My mom also wasn't much for being mad or even disciplining. The worst she would ever do is yell "go to your room" and "you just wait until I tell your father". Which wasn't really a threat since we had our toys, T.V. in the comforts of our own bedrooms as well as it never seemed to reach the ears of our father. Somehow she kept the threat real as we came down the stairs for family diner and during the meal one or two of us would be perfectly behaving and simply hold our breath expecting something but nothing ever rose from her threat other than some direct stares from her at the table. I find it pretty amazing she could hold that authority over us without any true discipline especially with four of us running around.
Well, I can't say my mom didn't ever get mad or show her temper. The first time I remember was when I was about 13. It was all about mice. Yep, I said mice but what I mean is simply a mouse. Not a particular mouse just anything that resembled a mouse seen in her path. If you dare to keep reading here is a strange memory of the first time I witnessed the anger my mom could actually display. It was a day that I placed my retainer (just got braces off type of retainer) on a napkin on the counter in the kitchen after I had cleaned it. Yep not the brightest thing for me to do but I was hungry and trying to rush to the dinner table. So eating at the table my brother and I hear behind us a shriek of swear words that we couldn't believe she was saying. We turn to see over the counter my mom with a rolled up newspaper slamming the paper onto the counter repeatedly and something jumping two feet up in the air over and over. I was in shock over the fact she was swearing but after her third blow with the newspaper I realized it was my retainer she was attacking. I yelled "Stop Mom" but she wouldn't or simply couldn't hear me. I ran into the kitchen while I was witnessing my retainer bouncing straight up into the air and watching as it oddly landed right back onto the same spot on the counter with every blow she gave it. I reached out and touched her on the shoulder and she suddenly stopped and looked at me for a moment. I said, "Mom, why are you hitting my retainer I just cleaned it". Without a word she calmly threw out the old rolled up newspaper into trash in front of her and then looked at me again and she said "l thought it was a mouse".

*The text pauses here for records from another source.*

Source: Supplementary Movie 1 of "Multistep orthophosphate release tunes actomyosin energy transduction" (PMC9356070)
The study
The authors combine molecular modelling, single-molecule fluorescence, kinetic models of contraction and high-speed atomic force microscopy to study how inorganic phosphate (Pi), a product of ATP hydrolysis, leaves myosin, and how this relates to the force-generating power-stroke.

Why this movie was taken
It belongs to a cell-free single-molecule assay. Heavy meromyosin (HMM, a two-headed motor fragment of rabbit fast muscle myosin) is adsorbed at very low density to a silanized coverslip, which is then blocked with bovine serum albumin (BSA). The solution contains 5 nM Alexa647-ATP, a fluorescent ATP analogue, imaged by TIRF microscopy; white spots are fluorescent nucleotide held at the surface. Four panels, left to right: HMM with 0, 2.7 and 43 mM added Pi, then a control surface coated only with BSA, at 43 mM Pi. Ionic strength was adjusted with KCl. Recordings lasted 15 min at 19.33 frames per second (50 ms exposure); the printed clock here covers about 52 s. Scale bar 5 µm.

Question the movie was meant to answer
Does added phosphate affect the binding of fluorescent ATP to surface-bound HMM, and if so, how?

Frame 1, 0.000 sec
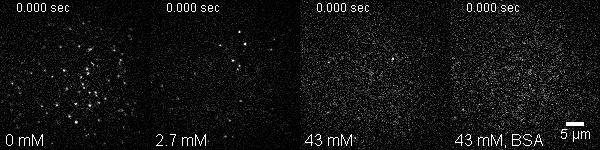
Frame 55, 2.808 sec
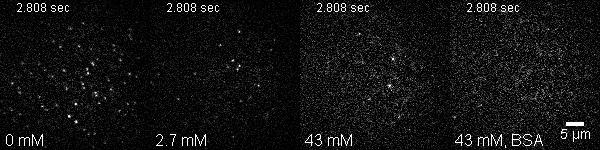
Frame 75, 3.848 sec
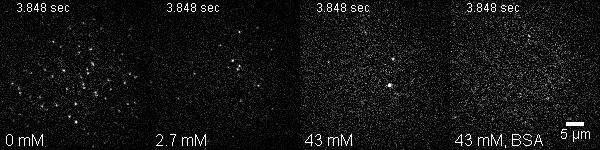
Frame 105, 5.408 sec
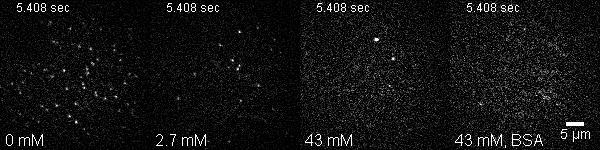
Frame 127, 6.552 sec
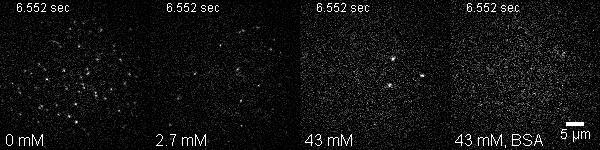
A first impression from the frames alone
Pi lowers the number of nucleotide arrivals far more than it shortens their stay, and the drop fits millimolar competition. Frames: clear arrivals of at least 0.5 s were about 97, 29, 8 and 11 (0, 2.7, 43 mM, BSA), while median dwells, cut by the movie's ends, were about 8 s (0 mM) and 6 s (2.7 mM). Inference: if active motor numbers are equal and BSA is taken as background, the fall at 2.7 mM corresponds to half-inhibition near 1 mM for simple one-site competition. That would leave only one or two specific events at 43 mM, as seen. If Pi had removed only a short-lived class of binding outside the pocket, the median dwell at 2.7 mM should have risen; it did not. So Pi may act on long and short events alike, for example at the empty pocket or on a shared entry path. One field per condition keeps unequal motor density open.

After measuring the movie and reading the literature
Phosphate reduces fluorescent ATP binding to surface-bound myosin
In one field per condition, about a third as many fluorescent ATP molecules landed with 2.7 mM phosphate (42 against 124) and almost none above background at 43 mM, a drop the authors already plot over ten phosphate levels; whether each motor binds less often or fewer motors are usable is not settled by the movie.

Cause comes first because it is untested: there is one field per condition, no washout and no independent count of motors. What follows is about four fields, not about all myosin.

Seen: with detection scaled to each panel's noise, 124, 42, 7 and 9 molecules arrived for at least half a second at 0, 2.7, 43 mM phosphate and on BSA. Over five thresholds the 2.7 to 0 mM ratio is 0.31-0.41. Injected spots are found at least as well in the phosphate panels, so missed spots do not explain it. Median stays, 6.5 and 7.5 s at that threshold, match the reader's near-equality, but the ratio is only bounded to 0.55-1.73, and at a looser threshold to 0.34-1.16.

Measurements against the reader: the arrival ratio is not steady, 0.14-0.26 in the first half of the clip and 0.50-0.63 in the second. At loose thresholds BSA has more events than 43 mM HMM. In the authors' 15-min fits the slow rate at 2.7 mM is 0.114 against 0.051 per s, halving the mean stay in my calculation; this is the reader's own refutation test, although neighbouring concentrations do not show it.

The finding is in the source. The clip is the first 50 s of videos plotted in Fig. 2, where spot number and all dwell phases fall over ten phosphate levels. A referee raised active-site competition and the authors agreed for the slow phase, adding sites outside the pocket from vanadate-blocked controls. A cited 2008 paper has the empty-pocket idea as its title (not opened). Ensemble work on actin-bound S1 reports competition with Ki 10-20 mM.

The '1 mM one-site' fit should be dropped. The three concentrations shown give Ki 0.92 mM without misfit; all ten published points give 3.65 mM and reject one site, p=0.002 (counts read off the figure).

Slower or fewer motors? Re-binding at the same spot gives ratios of 0.66-1.11 with ranges spanning 0.26-2.8, which decides nothing. Events per hotspot average 14.3 where uniform slowing predicts 13.0-13.3, leaning weakly to fewer usable motors. The ten-event rule for hotspots also steepens the published curve: in simulation halving the rate removes 65-79% of hotspots. Loss to background at 43 mM in both published series still argues for a real phosphate effect.

Conclusion: a real and already plotted drop, with a quantitative reading that the full titration does not support.

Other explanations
1) Fewer usable motors in some flow cells. For: counts are non-monotonic (about 16 hotspots at 1.3 mM, 24 at 5.4 mM; a series-2 5.4 mM point left out by the authors). Events per hotspot stay at 14.3 on average in eight Pi levels (control 14.8), whereas uniform slowing predicts 13.0-13.3 (+-0.3, before the control's own uncertainty; hotspot numbers read from the figure), which leans to fewer hotspots rather than slower ones. Same-spot re-binding, expected about threefold rarer if motors are slowed, has a 2.7/0 ratio 0.66-1.11, 95% ranges spanning 0.26-2.8; after 5 s 0.42-0.77, spanning 0.03-1.86: undecided, and BSA also shows re-binding. Against: loss to BSA level at 43 mM in both series. Contributes 0.6; sole cause 0.1. 2) Competition only at the active site (a referee's reading). Against: fast phases fall too and also with vanadate-treated heads (Fig. 3); residual open pockets weaken this. 0.15. 3) Loss of a short-lived class only: against, the ATPase phase also falls. 0.03. 4) Faster release at 2.7 mM, the reader's own refuter: Table S1 gives k_ATPase 0.114/s against 0.051/s, and my mean dwell falls from 6.8 to 3.4 s. The clip's dwell range cannot exclude part of this. At 0.3, 0.7 and series-1 5.4 mM k_ATPase is 0.057-0.060/s, which suggests fit instability. 0.15 as a real contributor. 5) Detection or display artefact: against by injection. 0.03. 6) Specific effect of swapping KCl for phosphate; ionic strength was matched by design. 0.1.

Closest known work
Nearest opened: PMC9356070 (the source): same data and fall, same reading as competition, with a wider titration and auxiliary sites. Left as new: only that the one-site, about 1 mM description fails on the full titration, and that the ten-event rule steepens Fig. 2b; both are re-analysis, not biology. PMC5814585 (opened, passages): stopped flow on actin-bound S1, Pi as competitive inhibitor of ATP binding with Ki 10-20 mM; differs in actin, method and affinity. PMC7806905 (opened, passages): same group's assay, phases and off-site Alexa-ATP binding; no Pi titration in the passages read. PMC7932973 (searched inside, no match). Not opened, no PMC copy found: Amrute-Nayak et al. 2008, 'Inorganic phosphate binds to the empty nucleotide binding pocket of conventional myosin II', known here only by title and by the referee's citation.

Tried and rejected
Fixed grey threshold (misleading). Wide-disc chance estimate for re-binding (too high), replaced by displaced-arrival controls. Re-binding as a density test: too few events. Events-per-hotspot test: leans to fewer motors but rests on counts read from a figure. Literature search for Debold 2011 and Amrute-Nayak 2008 full texts: not found. Earlier statement that the reader's 8 and 6 s medians were not reproduced is withdrawn: with blink closing they are.

I will wrap up by saying that my mom didn't deserve the last few years of poor health and struggles that she went through. We all helped her as best as we knew how but she could of lived another 50 years with us helping her through her struggles and it wouldn't of touched even a quarter of the love or affection or caring or time that she reserved for each of us. I wish she could of stayed longer for us to put in more time with her but I know that she is walking again, surrounded by past loved ones and smiling & laughing again with no more pain or suffering.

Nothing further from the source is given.